却是那李天择继续道:“瞧瞧那些家伙,打从你进来后,就没人敢过来跟你打声招呼,就是那长安公主……”他哈哈笑了两声,“虽说是过来迎接你了,但是,没见她跟你讲了两句话后,就急着要逃走?”李天择凑到了柳雁飞的耳边,“人人自危,不敢靠你太近,怕老天不长眼,令他们无辜陪你下葬!柳将军,这样的你还不可怜?依我说,你年纪轻轻,何必要因为一道圣旨白白送去了性命?何不跟我去西姜国,我定保你一辈子平平安安,而且,皇太孙能给你的,我也能给你!”他的声音越来越轻,嘴也越凑越近,那说话的温热气息就吐在了她的耳上,令她耳朵痒痒的。

这样的二人,自然招惹了很多人各异的目光。虽说无人敢前来同柳雁飞说话,但自从她进来后,好奇打量她的目光可不要太多。特别是,她今日可是第一次以女装露面呢!

柳雁飞不动声色地挪开了身子,令自己与李天择隔开了些许距离。“二皇子殿下在这众目睽睽之下,挖我们大楚国的墙角,真的没问题吗?”

“哈哈哈——”李天择大笑了起来,拿起了身前的酒杯,捏在手上轻轻地把玩,却是那双漂亮的眼睛,眼角勾起地斜看柳雁飞,神情中带着贵族式的慵懒,但细瞧之下,会发觉,那慵懒中又有着猎豹盯住猎物后的坚定与专注。

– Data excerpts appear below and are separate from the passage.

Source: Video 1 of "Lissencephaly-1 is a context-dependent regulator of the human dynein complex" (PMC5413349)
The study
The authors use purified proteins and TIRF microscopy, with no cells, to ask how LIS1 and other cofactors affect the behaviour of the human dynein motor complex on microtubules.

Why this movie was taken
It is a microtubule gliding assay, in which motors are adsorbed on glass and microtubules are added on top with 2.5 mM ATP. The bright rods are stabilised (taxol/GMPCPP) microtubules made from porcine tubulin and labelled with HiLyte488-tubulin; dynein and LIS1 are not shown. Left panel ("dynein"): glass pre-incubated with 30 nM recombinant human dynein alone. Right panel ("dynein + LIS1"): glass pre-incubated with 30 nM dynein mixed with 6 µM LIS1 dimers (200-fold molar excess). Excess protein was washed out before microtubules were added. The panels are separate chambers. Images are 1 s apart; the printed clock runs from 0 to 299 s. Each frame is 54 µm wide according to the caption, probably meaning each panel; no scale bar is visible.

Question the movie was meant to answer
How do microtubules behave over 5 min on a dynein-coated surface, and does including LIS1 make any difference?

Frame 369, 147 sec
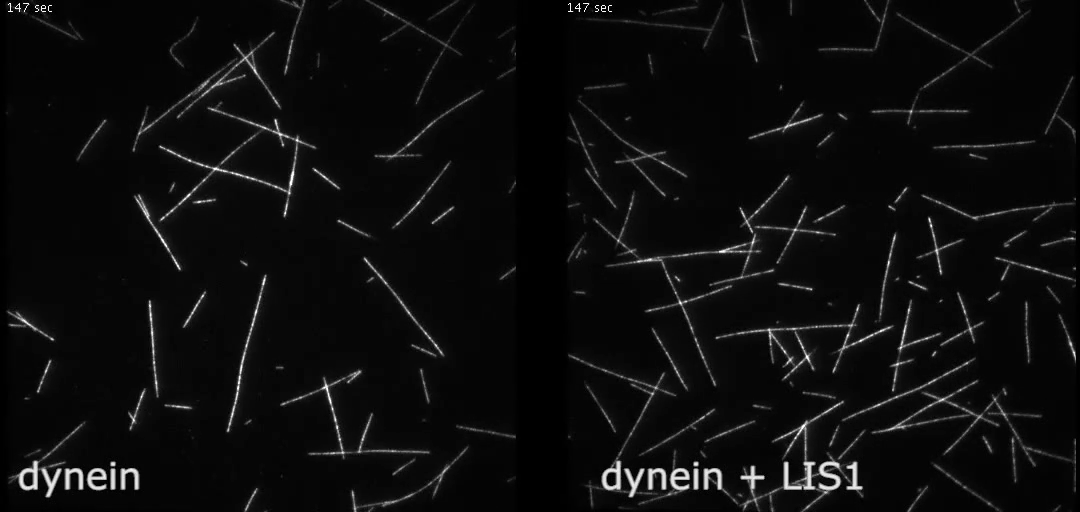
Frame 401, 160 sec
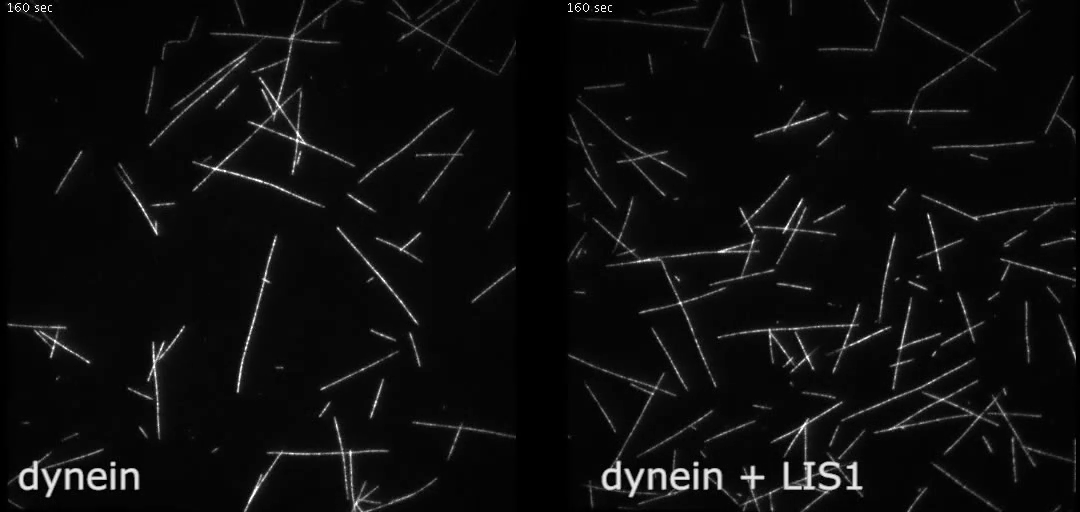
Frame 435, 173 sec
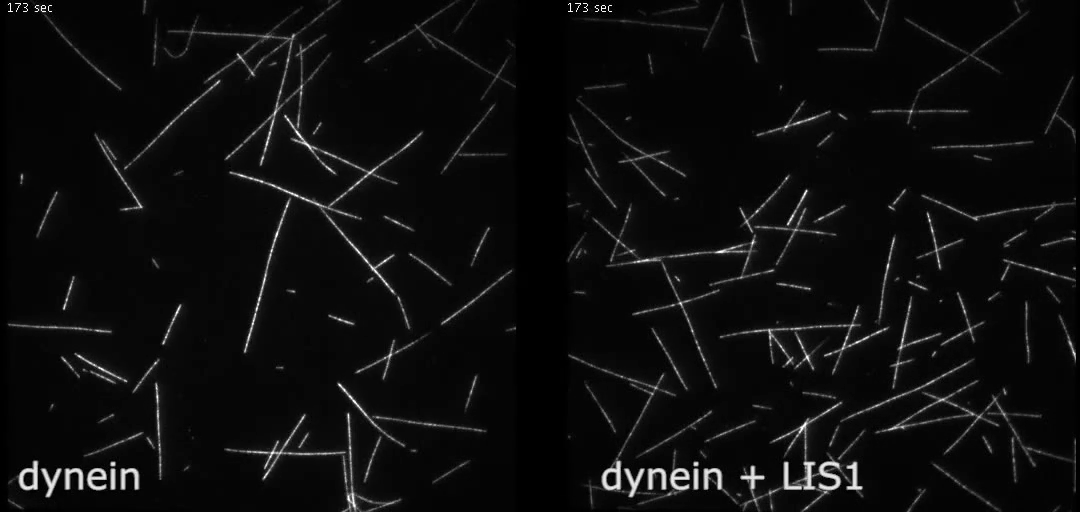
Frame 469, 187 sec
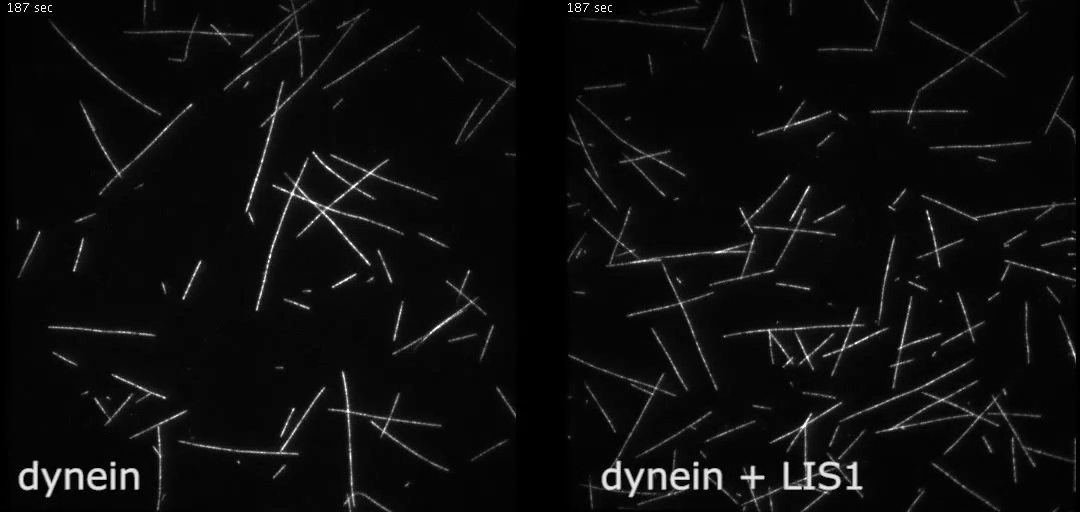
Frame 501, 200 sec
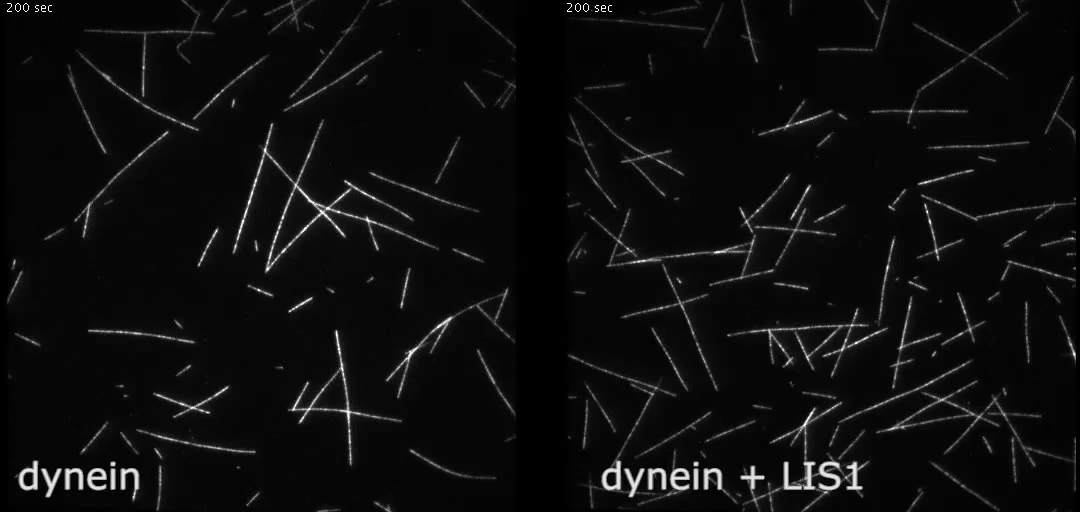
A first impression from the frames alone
With LIS1, some microtubules glide faster while the front is off the glass and slow or stop when it settles. Seen: one rod slides at about 0.15 µm/s until 143 s and almost stops when its front settles at 144 s. Another moves at about 0.12 µm/s as its front settles by 248 s. A third slides about 1.6 µm by 274 s and stops once flat by 281 s. Known: without a brake, gliding speed depends little on motor number, as in the dynein-alone chamber. Inference: each added motor with LIS1 may bring net drag, so speed would fall as contact grows. That would be a mechanical sign of slow release or idle anchors rather than simple loss of motor force. Only three cases, picked by eye.

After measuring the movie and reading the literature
Settling on glass does not reliably stop microtubules
With LIS1 present, two of six microtubules whose raised front landed on the glass stopped as it landed, but the other four did not follow that rule, and some microtubules lying flat also stop and restart.

Missing tests first: motor number or LIS1 under each rod is invisible, no dilution series or LIS1 mutant exists, and I have no matched raised-front measurement in dynein alone. The test that could be run, looking at further raised-front rods, came out against the claim.

LIS1 nearly halts microtubule gliding on dynein-coated glass, but a minority creep. The first reader proposed that some creep faster while the front is off the glass and stop when it settles, as if each added LIS1-dynein were a brake.

The three rods are real. F moved at about 0.20 µm/s and stopped 2-3 s after settling. M moved at about 0.40 µm/s, faster than the reader's estimate, and was still after landing. O does not fit: its rear barely moved for 60 s with its front probably raised, then sped up, and was slowing before the front landed. It then crept on at 0.025 µm/s.

Three further landings were examined. E barely moved with its front half raised and was still soon after landing, apart from a possible brief step. D and K moved little while held by their rear ends and faster once flat, though their speed before landing rests on a dim spot. So 2 of 6 rods show the claimed stop. All three of the reader's rods cross another microtubule, which lifts and swings the rod.

Flat rods also change speed without landing. Of 16 hand-chosen flat stretches, 3 met a strict stop criterion and 3 a restart criterion, 5 different rods in all. Eleven met neither, so F and M stopping so close to landing is not dismissed as chance. Of 9 landed rods, 5 clearly slowed between the first 10 s and 30-50 s; C hardly changed, I and E were essentially still, and M sped up. Some long flat rods kept gliding.

In dynein alone, speed hardly depends on length, as the reader assumed; in LIS1 that test is too weak to judge.

The paper plots inhibition and residual speeds in the three figures I opened, but the passages read do not discuss landing or pauses. The nearest other opened paper, PMC3438448, reports slowed gliding and longer attachment as means. What remains new is only the single-rod time course.

Conclusion: events seen, rule not supported. Intermittent residual gliding with geometry is the best reading (about 60%, inferred); its cause is untested. Speeds carry a possible 1.5-fold scale error; the ratios within the movie do not.

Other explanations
1. Contact adds net drag (the reader). For: F, M (2 of 6). Dynein alone shows no slowing with length (medians 0.26-0.34 µm/s over 1.4-12 µm, rho +0.18), matching the reader's premise. Against: O, E, D, K (4 of 6); long flat movers; flat restarts, including M. LIS1 speed against length: rho +0.12, but almost all rods measured still, so this test has little power. About 15-20% as the main cause.
2. Slowing with time since landing. Nine landed rods, first 10 s against 30-50 s, µm/s: D 0.063 to 0.033, J 0.040 to 0.017, K 0.069 to 0.004, A 0.066 to 0.037, G 0.032 to 0.008 slow (5 of 9); C 0.016 to 0.012 about unchanged; E 0.016 to 0 (one bin); I 0 throughout; M 0 to 0.012, the wrong way. Hand-chosen, and regression after fast starts is possible. About 30% as a contributor.
3. Geometry: F, M and O (3 of 3) cross another microtubule; a raised rod swings, and M turns on landing. F's fastest step is during its swing. Against: M's speckles travel with its rear, so its motion is real. About 35% as a contributor.
4. Repeated frames, drift or display artefact: repeats removed; neighbours stay still. Under 3%.

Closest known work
PMC5413349 (source, opened): same assay and movie; mean inhibition and residual speeds, no landing analysis in the passages read.
PMC3438448 (Huang 2012, passages opened) is the nearest other paper: Lis1 slows monomeric yeast dynein gliding by about 60% and prolongs attachment; mean speeds against Lis1 dose, no landing or contact-length test seen.
PMC4359366 (Toropova 2014, passages opened): Lis1 blocks the yeast dynein cycle; no contact test seen.
PMC4976208 and PMC3424228: abstracts only.
Left as new: only the time course of single rods (stops, restarts, slowing after landing) within known inhibition. Searches found no landing-dependent stopping, in openly licensed papers only.

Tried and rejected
Whole-panel LIS1 speed against length: most rods still, steps of about 5 nm/s, crossed rods excluded; low power. Rear-edge trackers in checks failed on background or speckle gaps; redone in a check, where D and K still failed, hence centroids and speckles. A check's automatic counts are withdrawn: it mis-tracked g and used n after it left its window; a check repairs both. E's motion after about 230 s in a check is unchecked and may be a crossing rod. Dynein-alone landings, 14 viewed by eye: no obvious stopping, but no matched raised-front before/after speed was measured. Motor dilution and a LIS1 mutant cannot be tested here.

“多谢殿下邀请我前来参加这个酒宴。”柳雁飞用肯定的口吻说道。想都不用想,连话都不敢跟她多说几句的长安公主,怎么会主动请她过来,定是这李天择提议说,“请柳将军过来吧”,长安公主不好反驳,便派人将请帖送到了她的手上。

果然,李天择说道:“不客气,我猜想长安公主应当会把你给忘了,所以就好心提醒了一下。不过,说实话,”李天择很直白地笑了起来,眼神又是那样的放肆,“若没有柳将军在,这个酒宴不来也罢!”

柳雁飞把视线投向了厅堂中央跳得起劲的舞女们,就当没听见他这句话。

李天择懒懒地喝了一杯酒,示意柳雁飞看看那些上层名流们:“瞧瞧他们,你还没来的时候,一个个过来跟我有说有笑的,还有说待会儿一起喝酒的,结果,哈哈,”他又笑起,“你一坐我身边,那群人连个屁都不敢放了,全坐着一动不动,有谁敢过来的?”